What you are asked to do:
Copy the lines below word for word, skipping any image.

Available records:
────────

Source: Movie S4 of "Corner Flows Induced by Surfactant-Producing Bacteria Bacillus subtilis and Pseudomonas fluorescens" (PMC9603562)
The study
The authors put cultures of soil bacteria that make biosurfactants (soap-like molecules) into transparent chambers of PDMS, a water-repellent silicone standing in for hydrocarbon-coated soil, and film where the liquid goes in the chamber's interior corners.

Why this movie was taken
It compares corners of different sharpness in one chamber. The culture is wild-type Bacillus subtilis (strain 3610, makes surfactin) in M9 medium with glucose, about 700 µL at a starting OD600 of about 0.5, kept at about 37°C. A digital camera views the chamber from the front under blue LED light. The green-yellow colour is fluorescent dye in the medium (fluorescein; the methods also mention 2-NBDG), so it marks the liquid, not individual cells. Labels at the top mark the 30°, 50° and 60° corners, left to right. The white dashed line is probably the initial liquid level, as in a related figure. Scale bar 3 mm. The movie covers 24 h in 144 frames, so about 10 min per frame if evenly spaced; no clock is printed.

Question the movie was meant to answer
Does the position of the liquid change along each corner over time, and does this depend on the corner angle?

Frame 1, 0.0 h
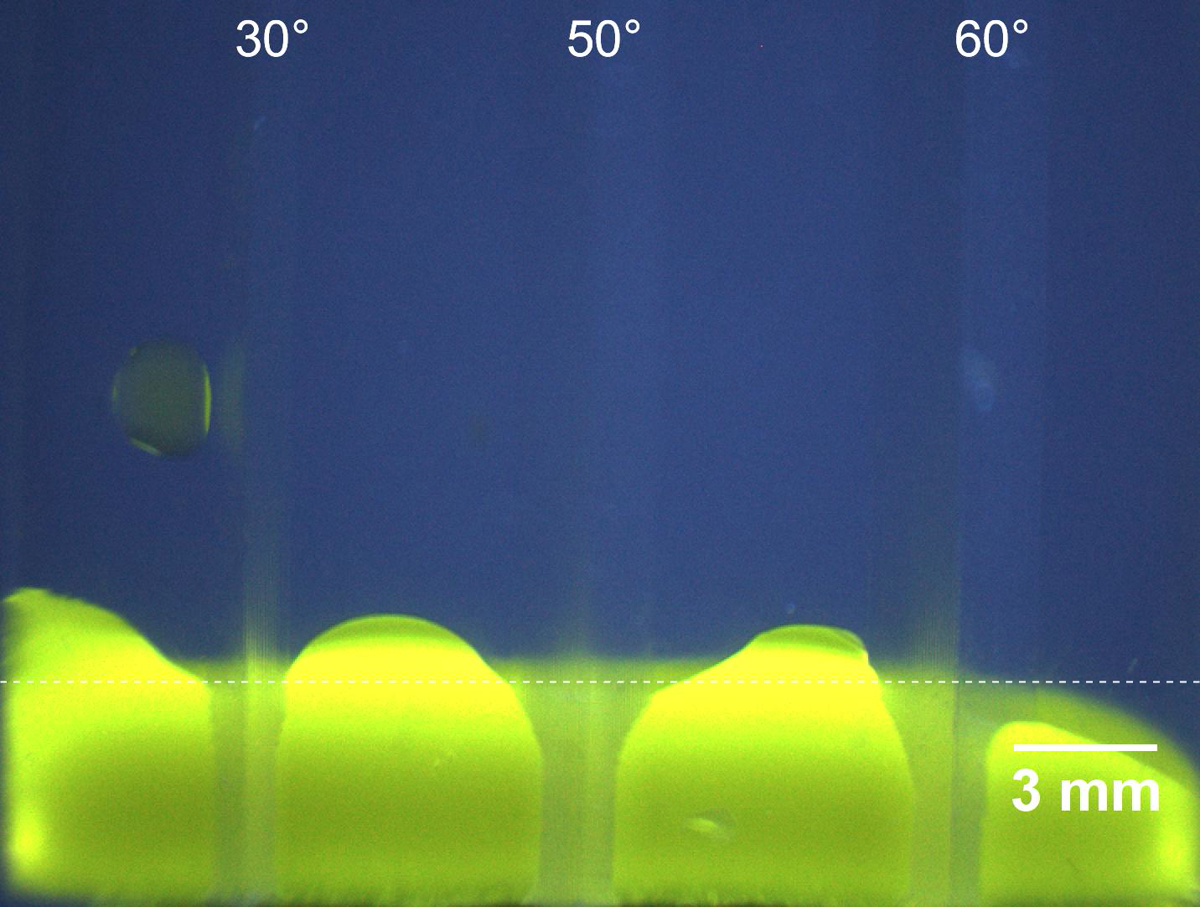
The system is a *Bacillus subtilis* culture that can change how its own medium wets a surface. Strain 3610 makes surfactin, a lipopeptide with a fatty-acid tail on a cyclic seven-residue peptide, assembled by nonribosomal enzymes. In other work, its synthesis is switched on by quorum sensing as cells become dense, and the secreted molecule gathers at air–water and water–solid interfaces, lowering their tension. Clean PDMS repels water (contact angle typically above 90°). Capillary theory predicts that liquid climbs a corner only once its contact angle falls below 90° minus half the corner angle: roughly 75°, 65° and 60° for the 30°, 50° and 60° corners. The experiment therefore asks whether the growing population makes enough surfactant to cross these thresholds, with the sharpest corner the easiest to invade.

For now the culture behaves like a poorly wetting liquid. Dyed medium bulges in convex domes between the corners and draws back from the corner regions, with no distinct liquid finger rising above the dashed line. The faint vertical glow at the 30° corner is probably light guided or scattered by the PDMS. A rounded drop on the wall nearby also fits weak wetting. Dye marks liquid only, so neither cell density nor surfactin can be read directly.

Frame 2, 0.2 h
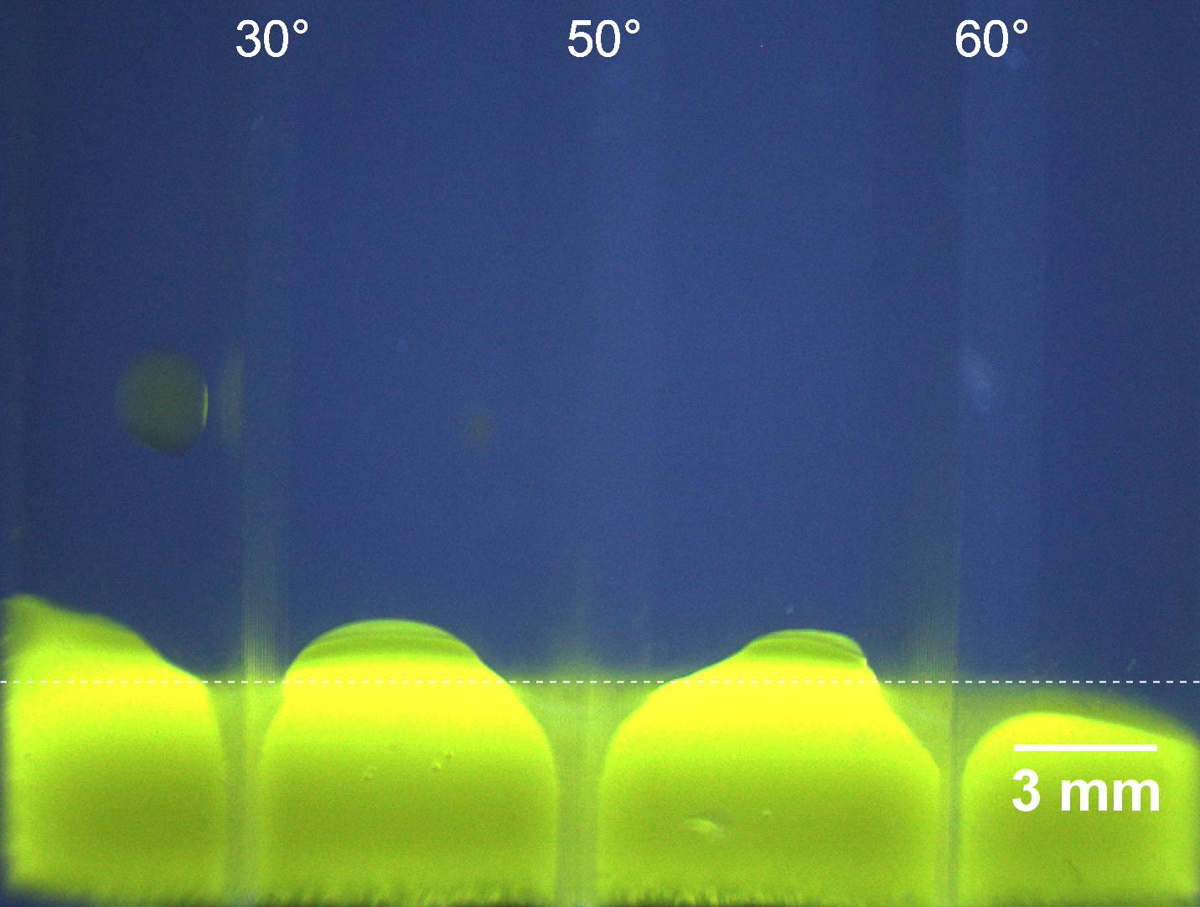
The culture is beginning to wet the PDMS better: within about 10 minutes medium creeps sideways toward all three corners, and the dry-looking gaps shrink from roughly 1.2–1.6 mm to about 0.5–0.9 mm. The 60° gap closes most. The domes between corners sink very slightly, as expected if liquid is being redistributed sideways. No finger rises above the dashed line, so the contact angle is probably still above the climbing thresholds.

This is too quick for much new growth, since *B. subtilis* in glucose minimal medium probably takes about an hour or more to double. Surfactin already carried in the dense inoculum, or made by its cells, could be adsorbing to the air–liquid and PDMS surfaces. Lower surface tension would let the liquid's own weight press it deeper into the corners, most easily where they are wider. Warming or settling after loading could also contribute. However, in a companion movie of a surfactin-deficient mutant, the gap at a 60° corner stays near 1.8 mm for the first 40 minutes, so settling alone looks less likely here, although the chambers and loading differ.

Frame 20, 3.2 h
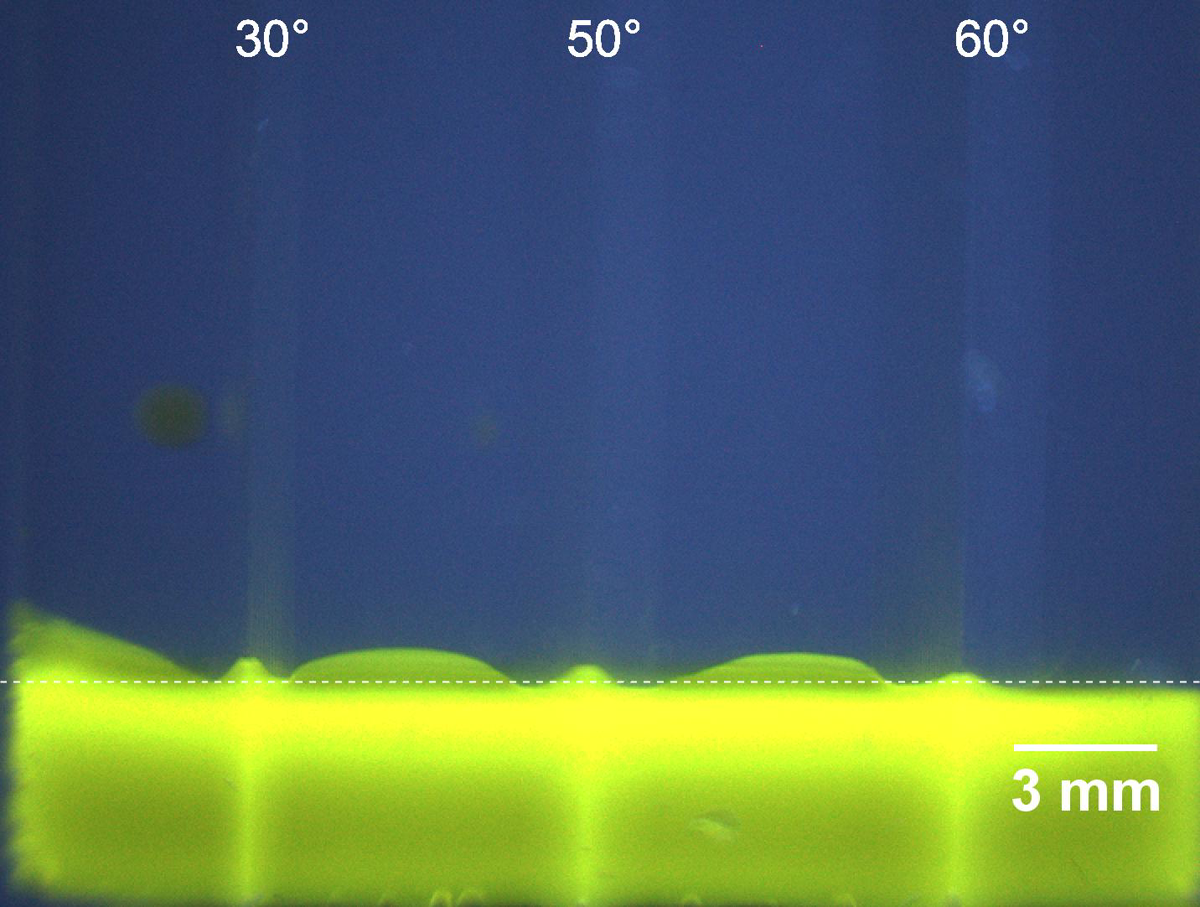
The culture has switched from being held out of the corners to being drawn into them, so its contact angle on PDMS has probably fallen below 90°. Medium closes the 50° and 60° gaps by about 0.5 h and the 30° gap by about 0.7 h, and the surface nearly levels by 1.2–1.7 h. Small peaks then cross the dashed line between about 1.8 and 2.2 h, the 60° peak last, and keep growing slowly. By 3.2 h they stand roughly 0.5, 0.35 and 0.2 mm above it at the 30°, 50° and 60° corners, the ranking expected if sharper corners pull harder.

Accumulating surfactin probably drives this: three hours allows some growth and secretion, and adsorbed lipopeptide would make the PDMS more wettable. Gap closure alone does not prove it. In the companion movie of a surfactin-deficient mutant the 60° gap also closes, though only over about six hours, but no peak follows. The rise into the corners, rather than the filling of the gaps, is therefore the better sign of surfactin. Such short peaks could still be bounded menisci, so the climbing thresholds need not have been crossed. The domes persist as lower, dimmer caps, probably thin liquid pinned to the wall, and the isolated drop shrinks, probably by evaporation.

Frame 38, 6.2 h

────────

Result for this task:
Source: Movie S4 of "Corner Flows Induced by Surfactant-Producing Bacteria Bacillus subtilis and Pseudomonas fluorescens" (PMC9603562)
The study
The authors put cultures of soil bacteria that make biosurfactants (soap-like molecules) into transparent chambers of PDMS, a water-repellent silicone standing in for hydrocarbon-coated soil, and film where the liquid goes in the chamber's interior corners.

Why this movie was taken
It compares corners of different sharpness in one chamber. The culture is wild-type Bacillus subtilis (strain 3610, makes surfactin) in M9 medium with glucose, about 700 µL at a starting OD600 of about 0.5, kept at about 37°C. A digital camera views the chamber from the front under blue LED light. The green-yellow colour is fluorescent dye in the medium (fluorescein; the methods also mention 2-NBDG), so it marks the liquid, not individual cells. Labels at the top mark the 30°, 50° and 60° corners, left to right. The white dashed line is probably the initial liquid level, as in a related figure. Scale bar 3 mm. The movie covers 24 h in 144 frames, so about 10 min per frame if evenly spaced; no clock is printed.

Question the movie was meant to answer
Does the position of the liquid change along each corner over time, and does this depend on the corner angle?

Frame 1, 0.0 h
The system is a *Bacillus subtilis* culture that can change how its own medium wets a surface. Strain 3610 makes surfactin, a lipopeptide with a fatty-acid tail on a cyclic seven-residue peptide, assembled by nonribosomal enzymes. In other work, its synthesis is switched on by quorum sensing as cells become dense, and the secreted molecule gathers at air–water and water–solid interfaces, lowering their tension. Clean PDMS repels water (contact angle typically above 90°). Capillary theory predicts that liquid climbs a corner only once its contact angle falls below 90° minus half the corner angle: roughly 75°, 65° and 60° for the 30°, 50° and 60° corners. The experiment therefore asks whether the growing population makes enough surfactant to cross these thresholds, with the sharpest corner the easiest to invade.

For now the culture behaves like a poorly wetting liquid. Dyed medium bulges in convex domes between the corners and draws back from the corner regions, with no distinct liquid finger rising above the dashed line. The faint vertical glow at the 30° corner is probably light guided or scattered by the PDMS. A rounded drop on the wall nearby also fits weak wetting. Dye marks liquid only, so neither cell density nor surfactin can be read directly.

Frame 2, 0.2 h
The culture is beginning to wet the PDMS better: within about 10 minutes medium creeps sideways toward all three corners, and the dry-looking gaps shrink from roughly 1.2–1.6 mm to about 0.5–0.9 mm. The 60° gap closes most. The domes between corners sink very slightly, as expected if liquid is being redistributed sideways. No finger rises above the dashed line, so the contact angle is probably still above the climbing thresholds.

This is too quick for much new growth, since *B. subtilis* in glucose minimal medium probably takes about an hour or more to double. Surfactin already carried in the dense inoculum, or made by its cells, could be adsorbing to the air–liquid and PDMS surfaces. Lower surface tension would let the liquid's own weight press it deeper into the corners, most easily where they are wider. Warming or settling after loading could also contribute. However, in a companion movie of a surfactin-deficient mutant, the gap at a 60° corner stays near 1.8 mm for the first 40 minutes, so settling alone looks less likely here, although the chambers and loading differ.

Frame 20, 3.2 h
The culture has switched from being held out of the corners to being drawn into them, so its contact angle on PDMS has probably fallen below 90°. Medium closes the 50° and 60° gaps by about 0.5 h and the 30° gap by about 0.7 h, and the surface nearly levels by 1.2–1.7 h. Small peaks then cross the dashed line between about 1.8 and 2.2 h, the 60° peak last, and keep growing slowly. By 3.2 h they stand roughly 0.5, 0.35 and 0.2 mm above it at the 30°, 50° and 60° corners, the ranking expected if sharper corners pull harder.

Accumulating surfactin probably drives this: three hours allows some growth and secretion, and adsorbed lipopeptide would make the PDMS more wettable. Gap closure alone does not prove it. In the companion movie of a surfactin-deficient mutant the 60° gap also closes, though only over about six hours, but no peak follows. The rise into the corners, rather than the filling of the gaps, is therefore the better sign of surfactin. Such short peaks could still be bounded menisci, so the climbing thresholds need not have been crossed. The domes persist as lower, dimmer caps, probably thin liquid pinned to the wall, and the isolated drop shrinks, probably by evaporation.

Frame 38, 6.2 h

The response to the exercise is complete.